İşi gücü bırakmış, belki bir simit parası bile yok fakat hayatın tabii akışına engel gördüğü her menfi durumu bertaraf edecek kudreti varmış, dahası resmen yönetime el koymuş gibi hareket ediyor.
Ara ara da gökyüzüne bakıyor, havada uçan kuşlardan bile mesul hissediyor kendini.
Yukarıda kuşları ürkütecek bir gürültü, olağan dışı bir hareketlilik vuku bulursa diye her daim tetikte; en yüksek binaya çıkacak ve hava trafiğinin seyrini bozan jetlere, helikopterlere “Biz hâlâ buradayız, ona göre…” ihtarını ve ikazını yapacak.

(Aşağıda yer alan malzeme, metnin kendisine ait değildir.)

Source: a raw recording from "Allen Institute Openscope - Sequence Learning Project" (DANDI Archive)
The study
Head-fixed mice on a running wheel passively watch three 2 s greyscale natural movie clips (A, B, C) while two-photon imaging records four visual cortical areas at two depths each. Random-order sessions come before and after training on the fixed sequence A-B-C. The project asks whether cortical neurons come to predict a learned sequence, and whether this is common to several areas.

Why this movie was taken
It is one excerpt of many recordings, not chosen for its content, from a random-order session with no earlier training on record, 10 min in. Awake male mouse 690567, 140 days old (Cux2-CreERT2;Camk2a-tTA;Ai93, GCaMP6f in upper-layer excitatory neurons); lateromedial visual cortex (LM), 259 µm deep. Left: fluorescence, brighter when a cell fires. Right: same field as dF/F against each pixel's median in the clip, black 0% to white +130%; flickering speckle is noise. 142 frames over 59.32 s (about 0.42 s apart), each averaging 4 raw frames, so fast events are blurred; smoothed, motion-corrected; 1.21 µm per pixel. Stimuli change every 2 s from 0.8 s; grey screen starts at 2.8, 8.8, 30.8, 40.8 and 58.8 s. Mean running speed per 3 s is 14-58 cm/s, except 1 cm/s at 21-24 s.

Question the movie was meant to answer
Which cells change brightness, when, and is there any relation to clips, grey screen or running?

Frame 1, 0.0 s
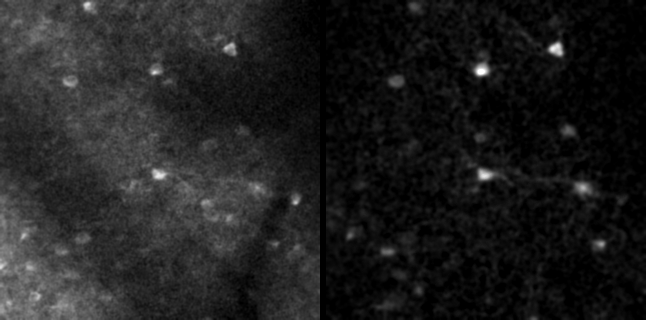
The field holds upper-layer excitatory neurons of LM, a higher visual area that receives strong input from V1 as well as feedback and running-related modulatory input. When such a neuron spikes, voltage-gated channels admit calcium, which binds GCaMP6f and brightens the soma. The signal outlasts the spikes by several hundred milliseconds, so each frame reports recent firing rather than single spikes. The experiment asks which cells respond to particular clips. With no training on record, this excerpt should give a baseline rather than evidence of learned prediction.

At the start, a sparse subset is active while the mouse runs and clip C, which began 1.2 s earlier, is showing. Two somata in the upper part of the field and one near the centre stand well above their own medians, with a fourth, more diffuse cell less elevated and several others only weakly so. Thin processes, probably dendrites, are also raised beside the central cell and toward the fourth, suggesting that calcium has risen beyond the soma, although which cell owns the longer one is unclear. Other somata, such as the one beside the dark, probably vessel-shadowed strip, are bright in raw fluorescence but near their medians, so their brightness reflects resting indicator level or sustained activity. One frame cannot separate clip drive from running or spontaneous firing.

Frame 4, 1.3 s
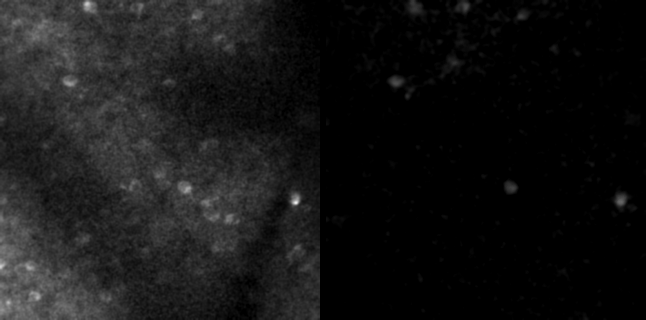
Activity passes to a different few neurons rather than staying with one group, as expected of sparse firing in upper-layer cortex. The cells active at the start fade within about 0.4 s and are nearly back to their medians by 0.8 s, so they probably stopped or sharply reduced firing while calcium was cleared and GCaMP6f released it. As they fade, a round neuron beside the central cell flares by 0.4 s, with short stubs of proximal dendrite also raised, then declines through 1.3 s, which suggests a brief burst. The upper-left cell peaks at 0.4-0.8 s and then weakens.

Both rises precede the stimulus change at 0.8 s, so that change did not trigger them; late content of the previous clip, running or spontaneous input could have. After the change, the cell beside the vessel shadow brightens, as do a few somata at the upper edge, although one of these was already rising at 0.8 s. These are candidates for clip-onset drive, but one transition cannot establish it.

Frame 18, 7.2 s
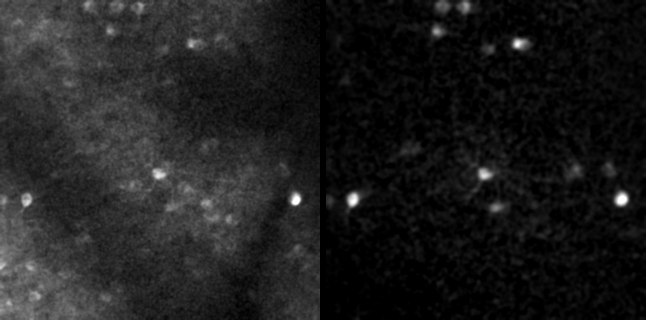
Firing continues to pass between small groups, and grey screen does not silence them. A lower-left neuron and one at the left margin rise from 2.1 s and are strong by 2.5 s, so they fire late in clip A and mostly decay through the grey period (2.8-4.8 s). A right-central neuron instead appears at 3.4 s, about 0.6 s into grey. From 3.8 s the cell beside the vessel shadow flares far above its earlier level, with branching dendrites lit by 4.2 s. Strong bursting, with back-propagating spikes opening dendritic calcium channels, is the likely cause. The dendrites fade by 5.0 s while the soma stays bright, probably because thin processes clear calcium faster and the soma may still be firing. This burst starts about 1 s after clip A ends, so it is not clip-onset drive; a delayed offset response or internal input could explain it.

At 6.3 s four upper neurons are active together, late in the next showing of A, though quiet at 5.0 s, so they may share input from late content of that clip. By 7.2 s most dim while one stays strong. A central neuron and one near the left margin are now bright, 0.4 s after the change to C. The mouse ran throughout, so running alone cannot explain which cells take turns.

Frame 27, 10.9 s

Böyle bir kendine güven ve böyle bir ‘ego patlaması’…
Yemeyi içmeyi, işi gücü, uykuyu unutmuş, vatanı, milleti için her şeyinden vaz geçmiş insanlara memleketin her yerinde rastlamak mümkün bu günlerde.
Eskiden her mahallenin asayişini sağlayan, hırsızlığı, uğursuzluğu önleyen, mahallenin namusunu kollayan, gece bekçilerine yardım eden bir kabadayısı olurdu.
Şimdi her şehrin birden fazla, onlarca, yüzlerde böyle babacan kabadayıları var.